==== Material provided
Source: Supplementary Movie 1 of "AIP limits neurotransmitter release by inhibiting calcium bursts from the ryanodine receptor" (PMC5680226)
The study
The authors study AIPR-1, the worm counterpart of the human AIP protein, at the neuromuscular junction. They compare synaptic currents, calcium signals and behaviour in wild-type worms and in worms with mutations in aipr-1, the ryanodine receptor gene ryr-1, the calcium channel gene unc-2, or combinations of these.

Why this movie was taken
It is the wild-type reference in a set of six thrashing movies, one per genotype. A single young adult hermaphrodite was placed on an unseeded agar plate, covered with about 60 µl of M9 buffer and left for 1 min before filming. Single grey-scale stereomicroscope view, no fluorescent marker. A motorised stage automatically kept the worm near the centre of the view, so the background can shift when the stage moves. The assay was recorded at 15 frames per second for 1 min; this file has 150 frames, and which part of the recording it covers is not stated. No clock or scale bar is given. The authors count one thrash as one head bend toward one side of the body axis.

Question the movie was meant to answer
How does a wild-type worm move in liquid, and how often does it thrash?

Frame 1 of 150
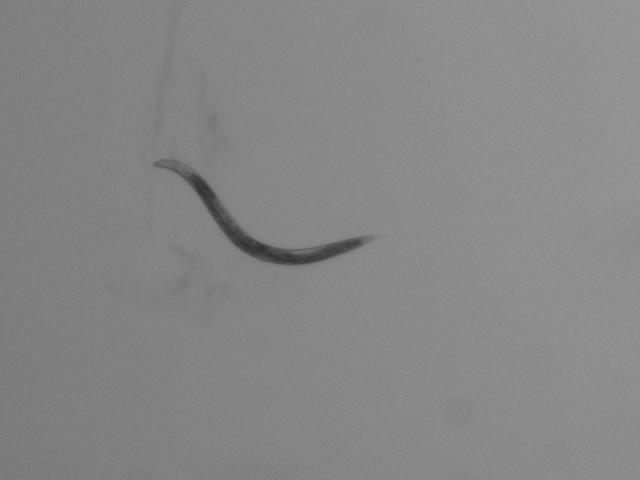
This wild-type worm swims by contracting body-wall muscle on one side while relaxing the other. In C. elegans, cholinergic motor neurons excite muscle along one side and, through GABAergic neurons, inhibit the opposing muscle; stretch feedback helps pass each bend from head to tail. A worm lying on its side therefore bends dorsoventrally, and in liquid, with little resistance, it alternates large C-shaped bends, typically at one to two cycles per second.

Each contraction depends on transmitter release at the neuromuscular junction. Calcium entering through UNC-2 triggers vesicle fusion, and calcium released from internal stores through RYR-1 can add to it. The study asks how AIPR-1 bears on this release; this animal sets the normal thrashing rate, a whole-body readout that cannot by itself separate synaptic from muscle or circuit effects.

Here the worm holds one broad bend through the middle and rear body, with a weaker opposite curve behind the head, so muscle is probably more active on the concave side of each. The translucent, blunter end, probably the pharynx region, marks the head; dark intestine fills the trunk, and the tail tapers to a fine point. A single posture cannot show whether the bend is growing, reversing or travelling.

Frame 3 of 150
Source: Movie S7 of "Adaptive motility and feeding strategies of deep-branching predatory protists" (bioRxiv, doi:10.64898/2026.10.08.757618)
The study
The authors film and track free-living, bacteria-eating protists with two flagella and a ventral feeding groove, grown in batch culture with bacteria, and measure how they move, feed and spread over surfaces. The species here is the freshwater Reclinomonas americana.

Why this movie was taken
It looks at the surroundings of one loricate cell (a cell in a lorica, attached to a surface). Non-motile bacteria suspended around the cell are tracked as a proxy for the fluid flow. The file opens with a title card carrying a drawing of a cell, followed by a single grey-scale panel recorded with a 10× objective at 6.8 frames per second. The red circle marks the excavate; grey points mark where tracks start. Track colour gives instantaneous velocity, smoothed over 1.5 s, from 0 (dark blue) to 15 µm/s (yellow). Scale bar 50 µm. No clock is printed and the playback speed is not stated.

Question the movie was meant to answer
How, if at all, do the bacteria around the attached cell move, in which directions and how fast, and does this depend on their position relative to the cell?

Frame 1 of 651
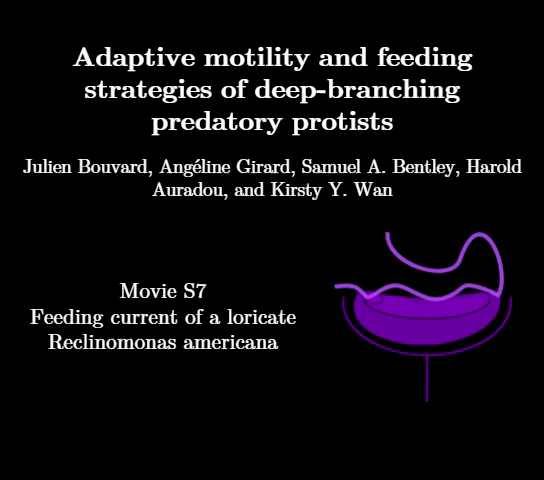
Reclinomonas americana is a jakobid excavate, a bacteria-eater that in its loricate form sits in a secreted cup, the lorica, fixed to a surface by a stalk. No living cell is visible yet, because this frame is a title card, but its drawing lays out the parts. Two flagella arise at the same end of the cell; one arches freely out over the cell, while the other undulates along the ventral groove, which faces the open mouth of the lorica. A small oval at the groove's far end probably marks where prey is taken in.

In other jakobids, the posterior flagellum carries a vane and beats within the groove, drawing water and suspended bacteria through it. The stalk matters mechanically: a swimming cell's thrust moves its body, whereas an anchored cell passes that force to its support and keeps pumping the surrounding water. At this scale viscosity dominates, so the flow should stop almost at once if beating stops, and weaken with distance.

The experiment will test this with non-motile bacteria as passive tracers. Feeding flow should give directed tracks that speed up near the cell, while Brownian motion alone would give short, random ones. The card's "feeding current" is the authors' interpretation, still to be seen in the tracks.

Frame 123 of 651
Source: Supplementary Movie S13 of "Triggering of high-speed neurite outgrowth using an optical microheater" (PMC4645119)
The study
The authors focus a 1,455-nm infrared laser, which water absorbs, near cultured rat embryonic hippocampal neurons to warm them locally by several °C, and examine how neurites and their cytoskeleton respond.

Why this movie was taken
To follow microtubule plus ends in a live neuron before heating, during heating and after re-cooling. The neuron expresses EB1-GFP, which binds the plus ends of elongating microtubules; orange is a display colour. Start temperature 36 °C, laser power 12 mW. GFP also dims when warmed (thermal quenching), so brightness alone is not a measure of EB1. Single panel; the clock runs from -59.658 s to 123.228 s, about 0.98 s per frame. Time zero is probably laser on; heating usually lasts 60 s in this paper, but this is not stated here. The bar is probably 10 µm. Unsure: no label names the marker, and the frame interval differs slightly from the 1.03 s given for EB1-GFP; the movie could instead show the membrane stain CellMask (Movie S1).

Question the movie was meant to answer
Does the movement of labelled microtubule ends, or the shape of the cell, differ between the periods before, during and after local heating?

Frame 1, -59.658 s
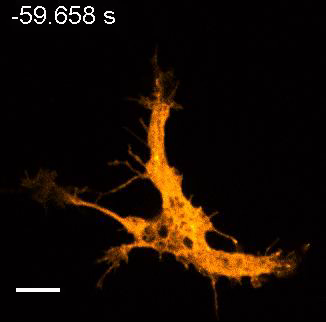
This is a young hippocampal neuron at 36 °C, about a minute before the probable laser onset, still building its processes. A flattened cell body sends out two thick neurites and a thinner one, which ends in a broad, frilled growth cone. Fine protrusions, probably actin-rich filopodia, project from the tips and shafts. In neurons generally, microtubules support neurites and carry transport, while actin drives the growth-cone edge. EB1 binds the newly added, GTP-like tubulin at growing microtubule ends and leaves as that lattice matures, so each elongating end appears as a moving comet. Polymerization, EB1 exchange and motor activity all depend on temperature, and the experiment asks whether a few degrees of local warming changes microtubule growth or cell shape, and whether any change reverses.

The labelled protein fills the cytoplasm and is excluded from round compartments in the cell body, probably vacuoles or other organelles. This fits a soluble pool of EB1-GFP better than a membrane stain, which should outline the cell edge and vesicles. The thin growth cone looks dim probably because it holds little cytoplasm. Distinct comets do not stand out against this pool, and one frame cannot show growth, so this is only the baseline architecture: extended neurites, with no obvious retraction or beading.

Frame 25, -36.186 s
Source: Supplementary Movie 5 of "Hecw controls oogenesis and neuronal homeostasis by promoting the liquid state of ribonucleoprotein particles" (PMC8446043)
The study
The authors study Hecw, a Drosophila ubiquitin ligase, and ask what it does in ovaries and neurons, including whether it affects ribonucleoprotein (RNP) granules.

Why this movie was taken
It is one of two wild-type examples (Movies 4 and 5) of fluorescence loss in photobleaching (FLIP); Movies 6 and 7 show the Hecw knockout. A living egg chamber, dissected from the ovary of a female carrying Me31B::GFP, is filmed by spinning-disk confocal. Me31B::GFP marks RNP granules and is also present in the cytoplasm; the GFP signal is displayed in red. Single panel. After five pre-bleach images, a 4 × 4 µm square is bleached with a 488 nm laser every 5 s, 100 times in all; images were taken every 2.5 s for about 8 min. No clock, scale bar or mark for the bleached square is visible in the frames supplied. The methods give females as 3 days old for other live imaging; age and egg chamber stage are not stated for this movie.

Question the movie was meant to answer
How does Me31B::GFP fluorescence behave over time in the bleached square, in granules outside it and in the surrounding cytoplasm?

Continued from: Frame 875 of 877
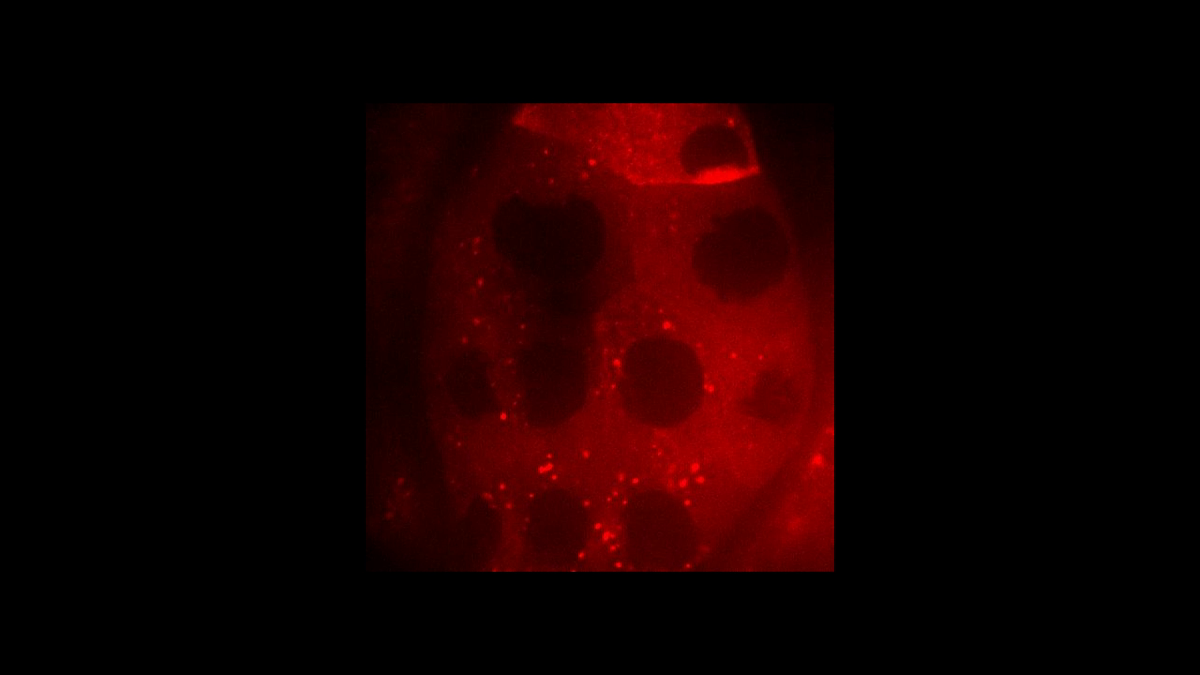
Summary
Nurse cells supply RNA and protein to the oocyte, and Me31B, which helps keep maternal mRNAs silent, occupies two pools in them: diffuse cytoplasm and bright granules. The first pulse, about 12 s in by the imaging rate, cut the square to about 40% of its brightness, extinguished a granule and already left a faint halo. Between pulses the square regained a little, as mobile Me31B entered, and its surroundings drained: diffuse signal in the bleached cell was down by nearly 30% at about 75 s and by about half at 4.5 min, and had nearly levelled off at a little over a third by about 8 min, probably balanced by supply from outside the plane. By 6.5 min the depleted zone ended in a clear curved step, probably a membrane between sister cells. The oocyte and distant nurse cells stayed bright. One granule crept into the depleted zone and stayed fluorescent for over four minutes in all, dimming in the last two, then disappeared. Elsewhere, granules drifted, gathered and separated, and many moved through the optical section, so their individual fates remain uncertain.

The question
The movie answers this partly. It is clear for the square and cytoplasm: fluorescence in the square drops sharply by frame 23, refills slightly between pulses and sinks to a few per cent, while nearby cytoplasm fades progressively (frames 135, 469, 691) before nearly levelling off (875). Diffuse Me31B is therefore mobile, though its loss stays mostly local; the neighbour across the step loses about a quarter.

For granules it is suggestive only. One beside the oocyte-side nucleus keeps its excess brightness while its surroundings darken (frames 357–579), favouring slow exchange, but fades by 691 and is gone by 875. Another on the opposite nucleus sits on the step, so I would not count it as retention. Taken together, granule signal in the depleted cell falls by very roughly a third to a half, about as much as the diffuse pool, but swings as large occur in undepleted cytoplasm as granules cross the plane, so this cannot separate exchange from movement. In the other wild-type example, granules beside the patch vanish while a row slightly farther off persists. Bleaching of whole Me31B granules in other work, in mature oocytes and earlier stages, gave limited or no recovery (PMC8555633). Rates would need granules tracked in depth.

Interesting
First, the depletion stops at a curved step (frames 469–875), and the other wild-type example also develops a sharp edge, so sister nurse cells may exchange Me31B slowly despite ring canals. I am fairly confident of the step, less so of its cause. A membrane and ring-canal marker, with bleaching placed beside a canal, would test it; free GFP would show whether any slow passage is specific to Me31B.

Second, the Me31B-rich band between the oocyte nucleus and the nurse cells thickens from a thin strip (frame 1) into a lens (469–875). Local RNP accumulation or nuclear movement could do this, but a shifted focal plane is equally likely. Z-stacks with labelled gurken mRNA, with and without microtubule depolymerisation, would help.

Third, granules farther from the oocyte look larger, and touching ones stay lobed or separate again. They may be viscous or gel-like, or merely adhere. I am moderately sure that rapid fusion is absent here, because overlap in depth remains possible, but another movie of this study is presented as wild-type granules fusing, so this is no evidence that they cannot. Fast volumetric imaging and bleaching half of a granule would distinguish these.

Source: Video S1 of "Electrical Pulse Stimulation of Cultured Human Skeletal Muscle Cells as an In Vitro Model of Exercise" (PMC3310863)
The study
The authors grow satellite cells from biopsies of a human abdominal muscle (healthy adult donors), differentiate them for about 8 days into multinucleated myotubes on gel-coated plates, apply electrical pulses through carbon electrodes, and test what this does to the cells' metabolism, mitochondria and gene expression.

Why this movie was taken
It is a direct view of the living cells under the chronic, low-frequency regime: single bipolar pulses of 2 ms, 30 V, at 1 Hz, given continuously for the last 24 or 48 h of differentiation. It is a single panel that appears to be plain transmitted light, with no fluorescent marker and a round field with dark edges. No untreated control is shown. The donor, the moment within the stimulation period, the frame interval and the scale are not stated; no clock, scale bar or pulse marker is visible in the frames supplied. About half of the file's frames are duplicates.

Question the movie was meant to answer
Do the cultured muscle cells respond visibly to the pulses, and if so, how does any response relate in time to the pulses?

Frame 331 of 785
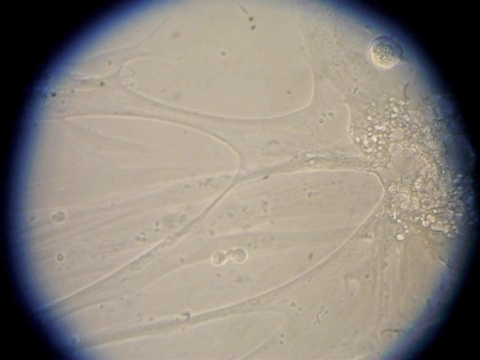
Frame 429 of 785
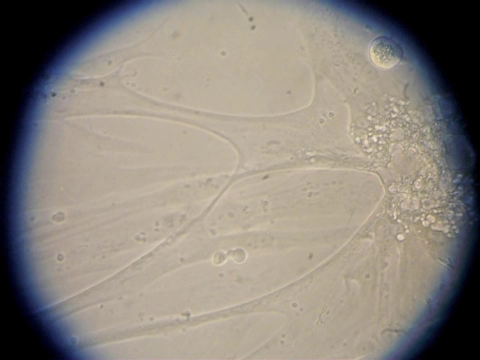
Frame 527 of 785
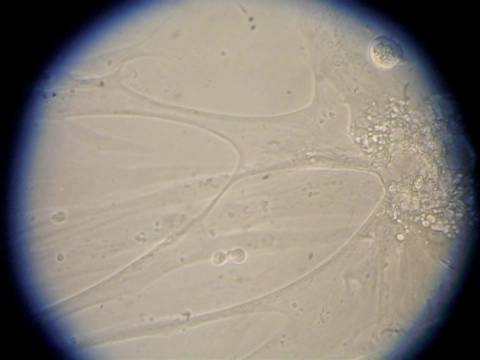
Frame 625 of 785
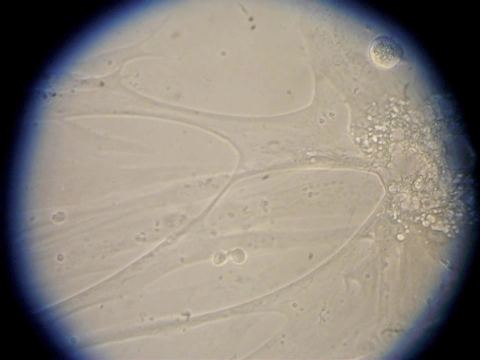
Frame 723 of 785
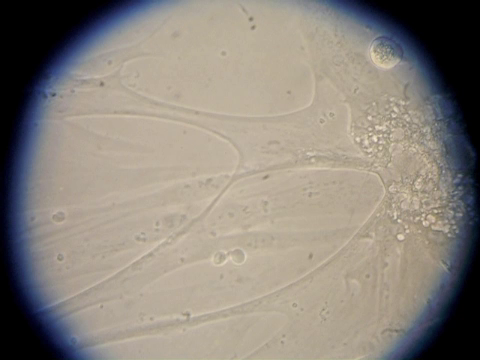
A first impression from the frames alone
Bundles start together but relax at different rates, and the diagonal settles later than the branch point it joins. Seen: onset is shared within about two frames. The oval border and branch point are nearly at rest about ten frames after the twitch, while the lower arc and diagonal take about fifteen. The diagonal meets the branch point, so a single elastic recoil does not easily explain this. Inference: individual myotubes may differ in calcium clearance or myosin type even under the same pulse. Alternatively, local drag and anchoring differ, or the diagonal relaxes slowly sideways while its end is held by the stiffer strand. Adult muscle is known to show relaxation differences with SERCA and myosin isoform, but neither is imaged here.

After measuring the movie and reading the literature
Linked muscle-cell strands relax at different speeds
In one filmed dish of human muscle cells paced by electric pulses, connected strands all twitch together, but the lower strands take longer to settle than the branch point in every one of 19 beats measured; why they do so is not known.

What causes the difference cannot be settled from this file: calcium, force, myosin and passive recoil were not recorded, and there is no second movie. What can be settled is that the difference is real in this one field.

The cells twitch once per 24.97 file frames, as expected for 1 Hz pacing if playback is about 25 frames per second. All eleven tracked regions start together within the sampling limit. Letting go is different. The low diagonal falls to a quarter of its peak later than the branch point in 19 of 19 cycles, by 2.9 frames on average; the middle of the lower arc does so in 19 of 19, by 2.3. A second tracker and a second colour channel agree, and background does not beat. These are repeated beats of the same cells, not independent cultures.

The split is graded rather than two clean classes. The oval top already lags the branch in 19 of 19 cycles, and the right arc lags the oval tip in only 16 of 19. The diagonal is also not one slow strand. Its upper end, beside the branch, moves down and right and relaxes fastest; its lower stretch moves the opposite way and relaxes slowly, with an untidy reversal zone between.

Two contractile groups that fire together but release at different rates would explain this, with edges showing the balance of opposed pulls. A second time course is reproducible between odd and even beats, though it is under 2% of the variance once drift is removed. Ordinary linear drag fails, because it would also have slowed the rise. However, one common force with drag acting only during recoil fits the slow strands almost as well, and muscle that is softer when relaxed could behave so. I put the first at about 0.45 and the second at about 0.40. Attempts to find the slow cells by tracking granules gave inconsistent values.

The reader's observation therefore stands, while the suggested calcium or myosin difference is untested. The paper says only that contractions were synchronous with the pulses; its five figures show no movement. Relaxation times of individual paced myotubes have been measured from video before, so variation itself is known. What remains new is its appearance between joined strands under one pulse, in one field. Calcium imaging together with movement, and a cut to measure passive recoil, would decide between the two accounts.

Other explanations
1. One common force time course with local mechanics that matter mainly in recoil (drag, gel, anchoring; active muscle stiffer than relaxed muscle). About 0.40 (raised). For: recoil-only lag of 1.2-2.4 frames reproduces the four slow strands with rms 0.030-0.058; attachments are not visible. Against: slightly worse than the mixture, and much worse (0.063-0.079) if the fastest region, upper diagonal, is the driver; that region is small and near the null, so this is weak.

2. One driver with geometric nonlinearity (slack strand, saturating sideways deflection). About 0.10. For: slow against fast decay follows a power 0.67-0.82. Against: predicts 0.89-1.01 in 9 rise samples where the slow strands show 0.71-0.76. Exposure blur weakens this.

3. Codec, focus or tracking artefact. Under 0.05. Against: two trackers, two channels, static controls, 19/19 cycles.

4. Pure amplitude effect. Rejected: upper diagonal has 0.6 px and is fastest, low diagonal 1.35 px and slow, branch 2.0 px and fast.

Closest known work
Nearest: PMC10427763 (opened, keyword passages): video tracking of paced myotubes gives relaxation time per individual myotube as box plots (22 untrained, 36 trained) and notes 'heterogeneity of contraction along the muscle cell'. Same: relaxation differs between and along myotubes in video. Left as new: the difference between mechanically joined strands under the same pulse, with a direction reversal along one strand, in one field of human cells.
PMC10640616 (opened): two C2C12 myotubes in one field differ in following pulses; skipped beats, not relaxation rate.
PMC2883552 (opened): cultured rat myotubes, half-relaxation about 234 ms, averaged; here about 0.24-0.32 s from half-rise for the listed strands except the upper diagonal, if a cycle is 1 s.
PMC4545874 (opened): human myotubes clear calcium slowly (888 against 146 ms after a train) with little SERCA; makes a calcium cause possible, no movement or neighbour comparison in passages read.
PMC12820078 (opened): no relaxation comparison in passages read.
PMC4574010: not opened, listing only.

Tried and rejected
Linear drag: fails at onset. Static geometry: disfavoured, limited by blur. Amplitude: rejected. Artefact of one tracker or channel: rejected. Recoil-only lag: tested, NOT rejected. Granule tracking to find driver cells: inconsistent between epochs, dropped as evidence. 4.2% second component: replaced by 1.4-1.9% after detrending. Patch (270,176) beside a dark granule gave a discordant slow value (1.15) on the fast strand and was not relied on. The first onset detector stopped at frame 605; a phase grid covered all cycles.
========
▸ The problem
Above are the records; please give again, exactly and in full, only the lines that run from the line with "Frame 429 of 785" through the line with "Frame 723 of 785", with no pictures.

▸ Your solution
Frame 429 of 785
Frame 527 of 785
Frame 625 of 785
Frame 723 of 785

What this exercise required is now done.